### TASK REQUIREMENTS
Which lines of the listing hold the string "Archive"? Copy those lines.

### DATA FOR PROCESSING

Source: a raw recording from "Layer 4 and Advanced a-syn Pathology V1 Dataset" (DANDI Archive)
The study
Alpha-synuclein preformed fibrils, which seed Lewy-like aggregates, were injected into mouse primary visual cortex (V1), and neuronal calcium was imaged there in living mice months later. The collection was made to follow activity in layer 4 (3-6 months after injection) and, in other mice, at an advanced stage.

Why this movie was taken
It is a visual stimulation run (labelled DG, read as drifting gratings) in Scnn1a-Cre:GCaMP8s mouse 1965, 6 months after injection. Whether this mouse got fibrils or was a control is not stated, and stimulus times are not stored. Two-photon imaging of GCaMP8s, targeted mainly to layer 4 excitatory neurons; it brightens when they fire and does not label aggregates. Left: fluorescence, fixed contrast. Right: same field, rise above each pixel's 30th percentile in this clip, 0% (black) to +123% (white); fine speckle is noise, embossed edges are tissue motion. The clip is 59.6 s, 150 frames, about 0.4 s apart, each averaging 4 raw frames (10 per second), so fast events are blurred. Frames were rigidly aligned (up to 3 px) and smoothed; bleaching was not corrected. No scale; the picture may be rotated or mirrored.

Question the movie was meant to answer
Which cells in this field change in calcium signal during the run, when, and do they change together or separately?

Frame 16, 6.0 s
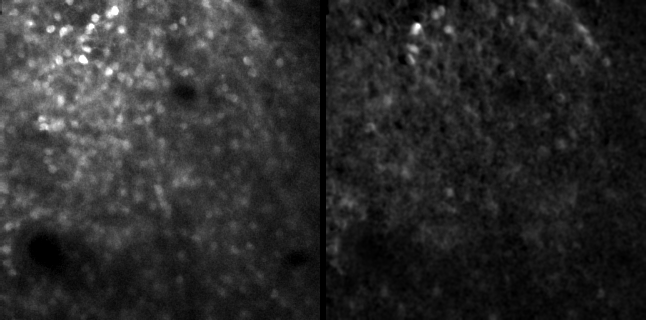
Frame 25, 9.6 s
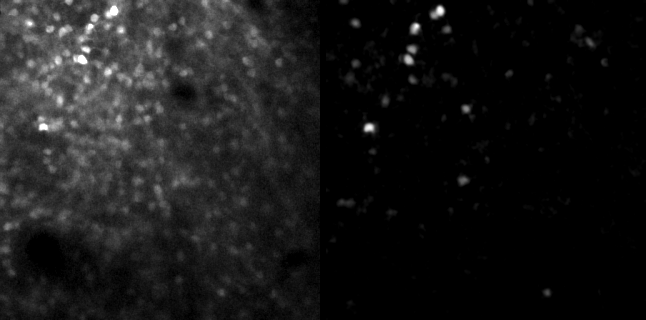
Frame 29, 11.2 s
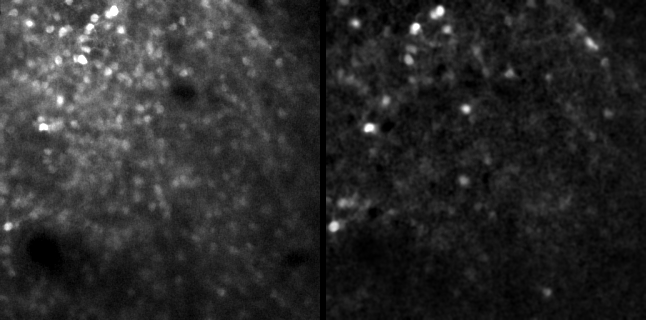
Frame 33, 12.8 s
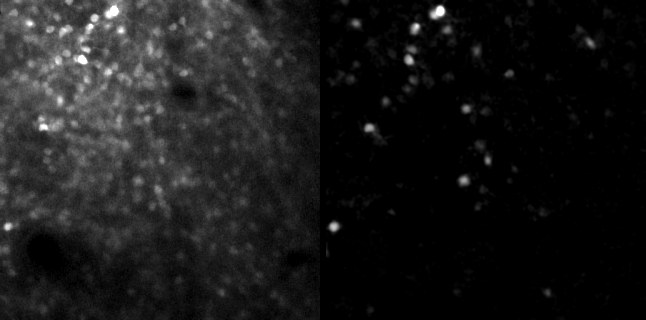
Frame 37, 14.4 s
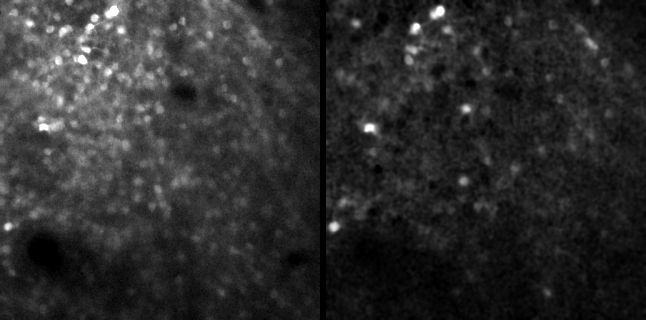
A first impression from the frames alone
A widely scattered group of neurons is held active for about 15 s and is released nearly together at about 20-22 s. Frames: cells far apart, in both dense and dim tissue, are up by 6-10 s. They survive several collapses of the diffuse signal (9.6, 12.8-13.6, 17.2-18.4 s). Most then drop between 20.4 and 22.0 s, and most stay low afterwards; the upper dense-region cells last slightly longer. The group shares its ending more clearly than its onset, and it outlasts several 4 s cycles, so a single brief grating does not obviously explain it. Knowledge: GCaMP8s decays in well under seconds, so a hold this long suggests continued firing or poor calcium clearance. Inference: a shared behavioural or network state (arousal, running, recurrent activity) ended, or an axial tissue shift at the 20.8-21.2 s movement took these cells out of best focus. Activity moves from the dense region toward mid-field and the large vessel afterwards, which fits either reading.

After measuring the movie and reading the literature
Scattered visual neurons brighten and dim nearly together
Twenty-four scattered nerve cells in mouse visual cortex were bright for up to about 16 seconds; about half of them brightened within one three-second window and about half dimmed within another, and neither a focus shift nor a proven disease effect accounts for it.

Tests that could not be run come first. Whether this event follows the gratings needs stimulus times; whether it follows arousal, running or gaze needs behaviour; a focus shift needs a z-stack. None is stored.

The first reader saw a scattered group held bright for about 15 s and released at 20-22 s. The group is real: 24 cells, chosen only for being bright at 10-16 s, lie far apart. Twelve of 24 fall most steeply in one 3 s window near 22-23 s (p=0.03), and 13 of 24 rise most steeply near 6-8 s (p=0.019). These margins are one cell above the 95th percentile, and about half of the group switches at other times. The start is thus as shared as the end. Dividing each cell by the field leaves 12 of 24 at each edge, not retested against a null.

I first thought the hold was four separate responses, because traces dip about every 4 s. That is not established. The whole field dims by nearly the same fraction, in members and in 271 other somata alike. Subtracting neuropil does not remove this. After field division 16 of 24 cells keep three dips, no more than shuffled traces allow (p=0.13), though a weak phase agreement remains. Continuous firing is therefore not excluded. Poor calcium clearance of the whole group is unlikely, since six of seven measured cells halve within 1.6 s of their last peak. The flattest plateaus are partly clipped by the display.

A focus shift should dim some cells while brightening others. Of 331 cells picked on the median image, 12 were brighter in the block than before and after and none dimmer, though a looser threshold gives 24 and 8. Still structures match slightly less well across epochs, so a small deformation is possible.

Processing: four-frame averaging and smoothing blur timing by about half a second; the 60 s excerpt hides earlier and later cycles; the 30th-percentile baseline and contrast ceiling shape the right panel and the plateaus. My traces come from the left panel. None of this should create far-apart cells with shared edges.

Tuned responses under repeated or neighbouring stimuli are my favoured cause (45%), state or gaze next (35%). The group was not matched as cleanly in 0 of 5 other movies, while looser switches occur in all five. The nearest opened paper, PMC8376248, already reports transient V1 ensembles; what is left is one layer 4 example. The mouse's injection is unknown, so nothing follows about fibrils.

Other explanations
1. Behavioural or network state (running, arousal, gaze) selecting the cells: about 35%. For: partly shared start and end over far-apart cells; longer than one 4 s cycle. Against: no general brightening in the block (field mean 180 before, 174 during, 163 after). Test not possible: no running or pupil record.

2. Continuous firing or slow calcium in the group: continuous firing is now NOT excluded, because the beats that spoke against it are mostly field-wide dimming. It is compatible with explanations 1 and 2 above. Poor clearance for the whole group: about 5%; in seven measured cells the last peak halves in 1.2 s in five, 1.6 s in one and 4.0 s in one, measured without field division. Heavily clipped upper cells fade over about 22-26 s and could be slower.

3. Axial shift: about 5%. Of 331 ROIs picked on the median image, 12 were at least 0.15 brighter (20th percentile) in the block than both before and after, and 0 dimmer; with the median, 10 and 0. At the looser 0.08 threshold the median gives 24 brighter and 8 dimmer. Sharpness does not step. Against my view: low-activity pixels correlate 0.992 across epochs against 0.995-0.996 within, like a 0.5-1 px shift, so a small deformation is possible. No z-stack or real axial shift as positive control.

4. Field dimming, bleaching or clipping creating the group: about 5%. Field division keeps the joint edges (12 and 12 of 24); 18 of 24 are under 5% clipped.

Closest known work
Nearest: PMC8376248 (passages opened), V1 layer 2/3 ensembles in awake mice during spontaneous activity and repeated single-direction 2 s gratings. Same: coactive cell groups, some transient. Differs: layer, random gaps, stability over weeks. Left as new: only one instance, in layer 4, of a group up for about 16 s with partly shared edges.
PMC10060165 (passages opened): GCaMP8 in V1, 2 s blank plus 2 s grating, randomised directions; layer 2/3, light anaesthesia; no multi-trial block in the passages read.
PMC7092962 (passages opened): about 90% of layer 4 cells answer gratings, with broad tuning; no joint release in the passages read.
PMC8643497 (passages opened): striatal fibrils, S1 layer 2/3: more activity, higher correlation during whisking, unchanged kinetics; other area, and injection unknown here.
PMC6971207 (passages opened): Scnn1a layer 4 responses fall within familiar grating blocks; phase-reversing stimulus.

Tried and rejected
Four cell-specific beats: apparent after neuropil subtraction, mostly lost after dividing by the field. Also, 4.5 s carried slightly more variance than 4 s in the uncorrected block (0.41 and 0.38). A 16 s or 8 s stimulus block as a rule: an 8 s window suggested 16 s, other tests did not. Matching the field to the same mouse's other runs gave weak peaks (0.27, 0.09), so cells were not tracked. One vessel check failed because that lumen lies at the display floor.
--
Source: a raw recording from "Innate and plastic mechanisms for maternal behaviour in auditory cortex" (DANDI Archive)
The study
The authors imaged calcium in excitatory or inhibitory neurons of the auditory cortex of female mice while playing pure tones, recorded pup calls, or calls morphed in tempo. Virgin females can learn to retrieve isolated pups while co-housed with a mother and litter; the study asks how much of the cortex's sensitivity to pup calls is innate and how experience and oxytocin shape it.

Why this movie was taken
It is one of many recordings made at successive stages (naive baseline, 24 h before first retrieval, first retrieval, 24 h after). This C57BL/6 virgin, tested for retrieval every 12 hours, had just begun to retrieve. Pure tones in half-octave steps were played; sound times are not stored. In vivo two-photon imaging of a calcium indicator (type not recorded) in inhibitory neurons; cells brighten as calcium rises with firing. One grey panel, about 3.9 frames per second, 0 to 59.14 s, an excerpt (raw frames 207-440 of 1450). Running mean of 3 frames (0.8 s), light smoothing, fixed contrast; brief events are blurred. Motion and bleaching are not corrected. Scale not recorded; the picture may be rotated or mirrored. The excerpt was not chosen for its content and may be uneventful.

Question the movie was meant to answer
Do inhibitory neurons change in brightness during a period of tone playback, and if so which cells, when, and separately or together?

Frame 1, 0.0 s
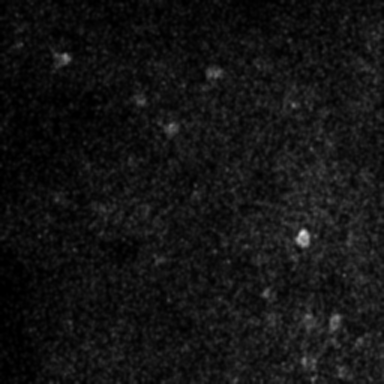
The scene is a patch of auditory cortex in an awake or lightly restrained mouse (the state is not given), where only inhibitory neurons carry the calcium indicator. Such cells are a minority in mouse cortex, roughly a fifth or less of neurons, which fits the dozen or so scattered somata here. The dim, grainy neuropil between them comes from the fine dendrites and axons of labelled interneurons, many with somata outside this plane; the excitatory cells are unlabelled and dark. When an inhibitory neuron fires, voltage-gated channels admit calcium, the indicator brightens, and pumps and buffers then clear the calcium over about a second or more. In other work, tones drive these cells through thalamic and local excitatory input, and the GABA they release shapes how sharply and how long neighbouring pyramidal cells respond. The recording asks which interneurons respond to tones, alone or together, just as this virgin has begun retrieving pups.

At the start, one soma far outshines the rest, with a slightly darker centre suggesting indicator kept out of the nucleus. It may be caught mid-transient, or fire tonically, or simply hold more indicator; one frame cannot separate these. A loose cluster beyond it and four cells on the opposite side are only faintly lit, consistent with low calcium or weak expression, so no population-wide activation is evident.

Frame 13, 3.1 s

### ANSWER AREA
Source: a raw recording from "Layer 4 and Advanced a-syn Pathology V1 Dataset" (DANDI Archive)
Source: a raw recording from "Innate and plastic mechanisms for maternal behaviour in auditory cortex" (DANDI Archive)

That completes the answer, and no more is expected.